Exercise objective | Write the listing out once more, with every line exactly as it stands.

Given data |
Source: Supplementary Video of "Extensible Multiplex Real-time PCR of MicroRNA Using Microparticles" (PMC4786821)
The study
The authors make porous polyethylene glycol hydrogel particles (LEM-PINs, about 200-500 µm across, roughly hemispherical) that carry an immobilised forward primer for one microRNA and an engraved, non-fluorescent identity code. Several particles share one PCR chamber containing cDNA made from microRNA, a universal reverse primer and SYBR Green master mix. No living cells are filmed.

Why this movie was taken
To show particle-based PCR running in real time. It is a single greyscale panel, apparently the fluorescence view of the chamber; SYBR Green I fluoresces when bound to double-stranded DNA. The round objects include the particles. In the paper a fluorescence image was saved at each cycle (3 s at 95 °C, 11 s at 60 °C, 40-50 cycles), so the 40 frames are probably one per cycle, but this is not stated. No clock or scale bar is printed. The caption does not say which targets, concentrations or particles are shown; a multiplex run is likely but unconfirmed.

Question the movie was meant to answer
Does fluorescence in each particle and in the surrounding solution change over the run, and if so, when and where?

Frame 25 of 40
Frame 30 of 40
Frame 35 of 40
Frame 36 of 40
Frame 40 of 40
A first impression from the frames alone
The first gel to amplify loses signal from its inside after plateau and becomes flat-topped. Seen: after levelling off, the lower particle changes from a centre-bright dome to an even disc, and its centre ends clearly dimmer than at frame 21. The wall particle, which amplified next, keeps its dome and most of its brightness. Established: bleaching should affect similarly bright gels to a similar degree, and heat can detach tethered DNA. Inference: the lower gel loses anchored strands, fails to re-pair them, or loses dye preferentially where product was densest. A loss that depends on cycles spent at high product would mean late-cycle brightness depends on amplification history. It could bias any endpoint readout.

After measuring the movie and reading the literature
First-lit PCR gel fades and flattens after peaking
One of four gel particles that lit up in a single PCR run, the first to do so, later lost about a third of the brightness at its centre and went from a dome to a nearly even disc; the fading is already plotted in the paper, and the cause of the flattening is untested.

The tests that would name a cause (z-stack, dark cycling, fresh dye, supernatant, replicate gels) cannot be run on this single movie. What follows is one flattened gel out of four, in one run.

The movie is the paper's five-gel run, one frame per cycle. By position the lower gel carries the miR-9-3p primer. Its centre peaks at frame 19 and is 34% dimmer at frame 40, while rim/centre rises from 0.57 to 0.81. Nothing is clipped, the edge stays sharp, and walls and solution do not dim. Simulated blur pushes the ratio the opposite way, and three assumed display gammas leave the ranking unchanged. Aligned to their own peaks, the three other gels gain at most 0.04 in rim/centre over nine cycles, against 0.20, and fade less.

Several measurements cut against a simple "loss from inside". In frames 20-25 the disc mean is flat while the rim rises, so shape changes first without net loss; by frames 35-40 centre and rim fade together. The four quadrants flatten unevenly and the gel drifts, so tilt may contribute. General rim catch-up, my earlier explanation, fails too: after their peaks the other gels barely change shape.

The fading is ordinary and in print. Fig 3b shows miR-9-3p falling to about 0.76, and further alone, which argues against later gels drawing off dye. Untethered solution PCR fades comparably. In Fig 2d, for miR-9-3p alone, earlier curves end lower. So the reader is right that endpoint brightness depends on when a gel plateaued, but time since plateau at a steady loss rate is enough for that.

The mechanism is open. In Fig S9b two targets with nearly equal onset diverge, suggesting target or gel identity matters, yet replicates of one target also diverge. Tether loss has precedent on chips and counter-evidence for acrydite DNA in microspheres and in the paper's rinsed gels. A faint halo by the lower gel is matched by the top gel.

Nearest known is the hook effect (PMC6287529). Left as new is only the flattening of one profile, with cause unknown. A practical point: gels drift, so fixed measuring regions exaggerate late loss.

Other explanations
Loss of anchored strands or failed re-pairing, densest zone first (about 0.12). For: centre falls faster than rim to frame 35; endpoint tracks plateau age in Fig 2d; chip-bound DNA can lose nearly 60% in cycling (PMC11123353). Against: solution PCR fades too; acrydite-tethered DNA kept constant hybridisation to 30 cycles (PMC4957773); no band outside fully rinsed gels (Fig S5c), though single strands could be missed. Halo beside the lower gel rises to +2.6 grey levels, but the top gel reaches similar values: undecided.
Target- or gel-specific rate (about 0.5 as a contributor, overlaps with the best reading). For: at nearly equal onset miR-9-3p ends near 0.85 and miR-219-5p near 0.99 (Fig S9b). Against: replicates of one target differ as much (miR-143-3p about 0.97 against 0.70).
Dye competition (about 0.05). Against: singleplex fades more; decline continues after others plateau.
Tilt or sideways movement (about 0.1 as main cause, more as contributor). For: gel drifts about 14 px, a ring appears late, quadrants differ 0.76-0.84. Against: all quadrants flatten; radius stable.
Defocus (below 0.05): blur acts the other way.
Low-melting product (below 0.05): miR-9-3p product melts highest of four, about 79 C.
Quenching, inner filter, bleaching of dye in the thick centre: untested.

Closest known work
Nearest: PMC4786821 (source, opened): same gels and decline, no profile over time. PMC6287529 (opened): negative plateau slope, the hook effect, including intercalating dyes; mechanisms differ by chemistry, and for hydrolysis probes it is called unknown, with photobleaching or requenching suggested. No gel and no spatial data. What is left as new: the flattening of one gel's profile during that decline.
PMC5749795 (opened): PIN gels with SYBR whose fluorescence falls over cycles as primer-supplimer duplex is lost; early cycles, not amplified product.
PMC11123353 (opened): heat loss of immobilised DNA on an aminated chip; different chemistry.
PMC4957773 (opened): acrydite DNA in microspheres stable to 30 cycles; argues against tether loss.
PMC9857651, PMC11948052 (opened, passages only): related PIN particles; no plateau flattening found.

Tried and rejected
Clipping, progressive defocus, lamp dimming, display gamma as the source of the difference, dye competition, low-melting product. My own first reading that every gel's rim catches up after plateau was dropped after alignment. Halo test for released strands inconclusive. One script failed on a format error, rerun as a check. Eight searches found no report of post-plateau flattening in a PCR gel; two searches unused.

Response for this exercise |
Source: Supplementary Video of "Extensible Multiplex Real-time PCR of MicroRNA Using Microparticles" (PMC4786821)
The study
The authors make porous polyethylene glycol hydrogel particles (LEM-PINs, about 200-500 µm across, roughly hemispherical) that carry an immobilised forward primer for one microRNA and an engraved, non-fluorescent identity code. Several particles share one PCR chamber containing cDNA made from microRNA, a universal reverse primer and SYBR Green master mix. No living cells are filmed.

Why this movie was taken
To show particle-based PCR running in real time. It is a single greyscale panel, apparently the fluorescence view of the chamber; SYBR Green I fluoresces when bound to double-stranded DNA. The round objects include the particles. In the paper a fluorescence image was saved at each cycle (3 s at 95 °C, 11 s at 60 °C, 40-50 cycles), so the 40 frames are probably one per cycle, but this is not stated. No clock or scale bar is printed. The caption does not say which targets, concentrations or particles are shown; a multiplex run is likely but unconfirmed.

Question the movie was meant to answer
Does fluorescence in each particle and in the surrounding solution change over the run, and if so, when and where?

Frame 25 of 40
Frame 30 of 40
Frame 35 of 40
Frame 36 of 40
Frame 40 of 40
A first impression from the frames alone
The first gel to amplify loses signal from its inside after plateau and becomes flat-topped. Seen: after levelling off, the lower particle changes from a centre-bright dome to an even disc, and its centre ends clearly dimmer than at frame 21. The wall particle, which amplified next, keeps its dome and most of its brightness. Established: bleaching should affect similarly bright gels to a similar degree, and heat can detach tethered DNA. Inference: the lower gel loses anchored strands, fails to re-pair them, or loses dye preferentially where product was densest. A loss that depends on cycles spent at high product would mean late-cycle brightness depends on amplification history. It could bias any endpoint readout.

After measuring the movie and reading the literature
First-lit PCR gel fades and flattens after peaking
One of four gel particles that lit up in a single PCR run, the first to do so, later lost about a third of the brightness at its centre and went from a dome to a nearly even disc; the fading is already plotted in the paper, and the cause of the flattening is untested.

The tests that would name a cause (z-stack, dark cycling, fresh dye, supernatant, replicate gels) cannot be run on this single movie. What follows is one flattened gel out of four, in one run.

The movie is the paper's five-gel run, one frame per cycle. By position the lower gel carries the miR-9-3p primer. Its centre peaks at frame 19 and is 34% dimmer at frame 40, while rim/centre rises from 0.57 to 0.81. Nothing is clipped, the edge stays sharp, and walls and solution do not dim. Simulated blur pushes the ratio the opposite way, and three assumed display gammas leave the ranking unchanged. Aligned to their own peaks, the three other gels gain at most 0.04 in rim/centre over nine cycles, against 0.20, and fade less.

Several measurements cut against a simple "loss from inside". In frames 20-25 the disc mean is flat while the rim rises, so shape changes first without net loss; by frames 35-40 centre and rim fade together. The four quadrants flatten unevenly and the gel drifts, so tilt may contribute. General rim catch-up, my earlier explanation, fails too: after their peaks the other gels barely change shape.

The fading is ordinary and in print. Fig 3b shows miR-9-3p falling to about 0.76, and further alone, which argues against later gels drawing off dye. Untethered solution PCR fades comparably. In Fig 2d, for miR-9-3p alone, earlier curves end lower. So the reader is right that endpoint brightness depends on when a gel plateaued, but time since plateau at a steady loss rate is enough for that.

The mechanism is open. In Fig S9b two targets with nearly equal onset diverge, suggesting target or gel identity matters, yet replicates of one target also diverge. Tether loss has precedent on chips and counter-evidence for acrydite DNA in microspheres and in the paper's rinsed gels. A faint halo by the lower gel is matched by the top gel.

Nearest known is the hook effect (PMC6287529). Left as new is only the flattening of one profile, with cause unknown. A practical point: gels drift, so fixed measuring regions exaggerate late loss.

Other explanations
Loss of anchored strands or failed re-pairing, densest zone first (about 0.12). For: centre falls faster than rim to frame 35; endpoint tracks plateau age in Fig 2d; chip-bound DNA can lose nearly 60% in cycling (PMC11123353). Against: solution PCR fades too; acrydite-tethered DNA kept constant hybridisation to 30 cycles (PMC4957773); no band outside fully rinsed gels (Fig S5c), though single strands could be missed. Halo beside the lower gel rises to +2.6 grey levels, but the top gel reaches similar values: undecided.
Target- or gel-specific rate (about 0.5 as a contributor, overlaps with the best reading). For: at nearly equal onset miR-9-3p ends near 0.85 and miR-219-5p near 0.99 (Fig S9b). Against: replicates of one target differ as much (miR-143-3p about 0.97 against 0.70).
Dye competition (about 0.05). Against: singleplex fades more; decline continues after others plateau.
Tilt or sideways movement (about 0.1 as main cause, more as contributor). For: gel drifts about 14 px, a ring appears late, quadrants differ 0.76-0.84. Against: all quadrants flatten; radius stable.
Defocus (below 0.05): blur acts the other way.
Low-melting product (below 0.05): miR-9-3p product melts highest of four, about 79 C.
Quenching, inner filter, bleaching of dye in the thick centre: untested.

Closest known work
Nearest: PMC4786821 (source, opened): same gels and decline, no profile over time. PMC6287529 (opened): negative plateau slope, the hook effect, including intercalating dyes; mechanisms differ by chemistry, and for hydrolysis probes it is called unknown, with photobleaching or requenching suggested. No gel and no spatial data. What is left as new: the flattening of one gel's profile during that decline.
PMC5749795 (opened): PIN gels with SYBR whose fluorescence falls over cycles as primer-supplimer duplex is lost; early cycles, not amplified product.
PMC11123353 (opened): heat loss of immobilised DNA on an aminated chip; different chemistry.
PMC4957773 (opened): acrydite DNA in microspheres stable to 30 cycles; argues against tether loss.
PMC9857651, PMC11948052 (opened, passages only): related PIN particles; no plateau flattening found.

Tried and rejected
Clipping, progressive defocus, lamp dimming, display gamma as the source of the difference, dye competition, low-melting product. My own first reading that every gel's rim catches up after plateau was dropped after alignment. Halo test for released strands inconclusive. One script failed on a format error, rerun as a check. Eight searches found no report of post-plateau flattening in a PCR gel; two searches unused.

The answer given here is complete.